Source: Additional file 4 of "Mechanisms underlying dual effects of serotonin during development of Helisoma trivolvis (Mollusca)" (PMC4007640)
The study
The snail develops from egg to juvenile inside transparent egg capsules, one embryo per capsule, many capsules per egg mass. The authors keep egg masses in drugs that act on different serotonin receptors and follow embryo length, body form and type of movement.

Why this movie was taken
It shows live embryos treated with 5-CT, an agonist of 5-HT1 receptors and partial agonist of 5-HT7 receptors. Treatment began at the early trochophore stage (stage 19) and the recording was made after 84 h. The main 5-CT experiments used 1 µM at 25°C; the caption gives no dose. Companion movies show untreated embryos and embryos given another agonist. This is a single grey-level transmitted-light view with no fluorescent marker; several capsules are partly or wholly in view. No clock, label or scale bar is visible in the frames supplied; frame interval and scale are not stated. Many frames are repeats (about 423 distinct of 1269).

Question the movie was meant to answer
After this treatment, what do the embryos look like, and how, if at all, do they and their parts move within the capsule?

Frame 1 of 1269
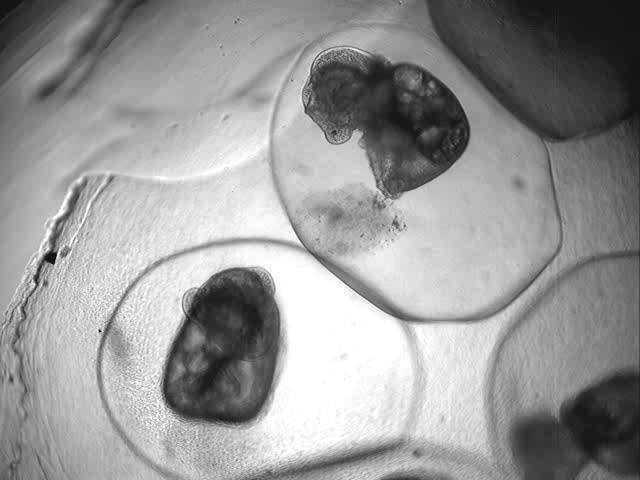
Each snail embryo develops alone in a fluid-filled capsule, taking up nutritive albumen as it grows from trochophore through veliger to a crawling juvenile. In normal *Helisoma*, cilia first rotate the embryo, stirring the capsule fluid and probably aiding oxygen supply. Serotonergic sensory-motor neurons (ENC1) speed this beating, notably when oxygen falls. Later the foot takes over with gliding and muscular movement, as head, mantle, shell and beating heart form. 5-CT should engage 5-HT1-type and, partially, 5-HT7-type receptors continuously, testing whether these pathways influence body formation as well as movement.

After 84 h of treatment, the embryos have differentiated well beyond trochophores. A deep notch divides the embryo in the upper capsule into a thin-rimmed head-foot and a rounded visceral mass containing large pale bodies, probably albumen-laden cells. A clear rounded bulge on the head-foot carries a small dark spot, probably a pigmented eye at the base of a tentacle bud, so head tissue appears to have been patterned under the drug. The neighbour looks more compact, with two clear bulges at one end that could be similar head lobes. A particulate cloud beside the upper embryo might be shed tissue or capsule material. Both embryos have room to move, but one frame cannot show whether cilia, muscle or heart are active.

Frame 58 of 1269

·····

For this exercise, transcribe the entries verbatim and skip all pictures.

Source: Additional file 4 of "Mechanisms underlying dual effects of serotonin during development of Helisoma trivolvis (Mollusca)" (PMC4007640)
The study
The snail develops from egg to juvenile inside transparent egg capsules, one embryo per capsule, many capsules per egg mass. The authors keep egg masses in drugs that act on different serotonin receptors and follow embryo length, body form and type of movement.

Why this movie was taken
It shows live embryos treated with 5-CT, an agonist of 5-HT1 receptors and partial agonist of 5-HT7 receptors. Treatment began at the early trochophore stage (stage 19) and the recording was made after 84 h. The main 5-CT experiments used 1 µM at 25°C; the caption gives no dose. Companion movies show untreated embryos and embryos given another agonist. This is a single grey-level transmitted-light view with no fluorescent marker; several capsules are partly or wholly in view. No clock, label or scale bar is visible in the frames supplied; frame interval and scale are not stated. Many frames are repeats (about 423 distinct of 1269).

Question the movie was meant to answer
After this treatment, what do the embryos look like, and how, if at all, do they and their parts move within the capsule?

Frame 1 of 1269
Each snail embryo develops alone in a fluid-filled capsule, taking up nutritive albumen as it grows from trochophore through veliger to a crawling juvenile. In normal *Helisoma*, cilia first rotate the embryo, stirring the capsule fluid and probably aiding oxygen supply. Serotonergic sensory-motor neurons (ENC1) speed this beating, notably when oxygen falls. Later the foot takes over with gliding and muscular movement, as head, mantle, shell and beating heart form. 5-CT should engage 5-HT1-type and, partially, 5-HT7-type receptors continuously, testing whether these pathways influence body formation as well as movement.

After 84 h of treatment, the embryos have differentiated well beyond trochophores. A deep notch divides the embryo in the upper capsule into a thin-rimmed head-foot and a rounded visceral mass containing large pale bodies, probably albumen-laden cells. A clear rounded bulge on the head-foot carries a small dark spot, probably a pigmented eye at the base of a tentacle bud, so head tissue appears to have been patterned under the drug. The neighbour looks more compact, with two clear bulges at one end that could be similar head lobes. A particulate cloud beside the upper embryo might be shed tissue or capsule material. Both embryos have room to move, but one frame cannot show whether cilia, muscle or heart are active.

Frame 58 of 1269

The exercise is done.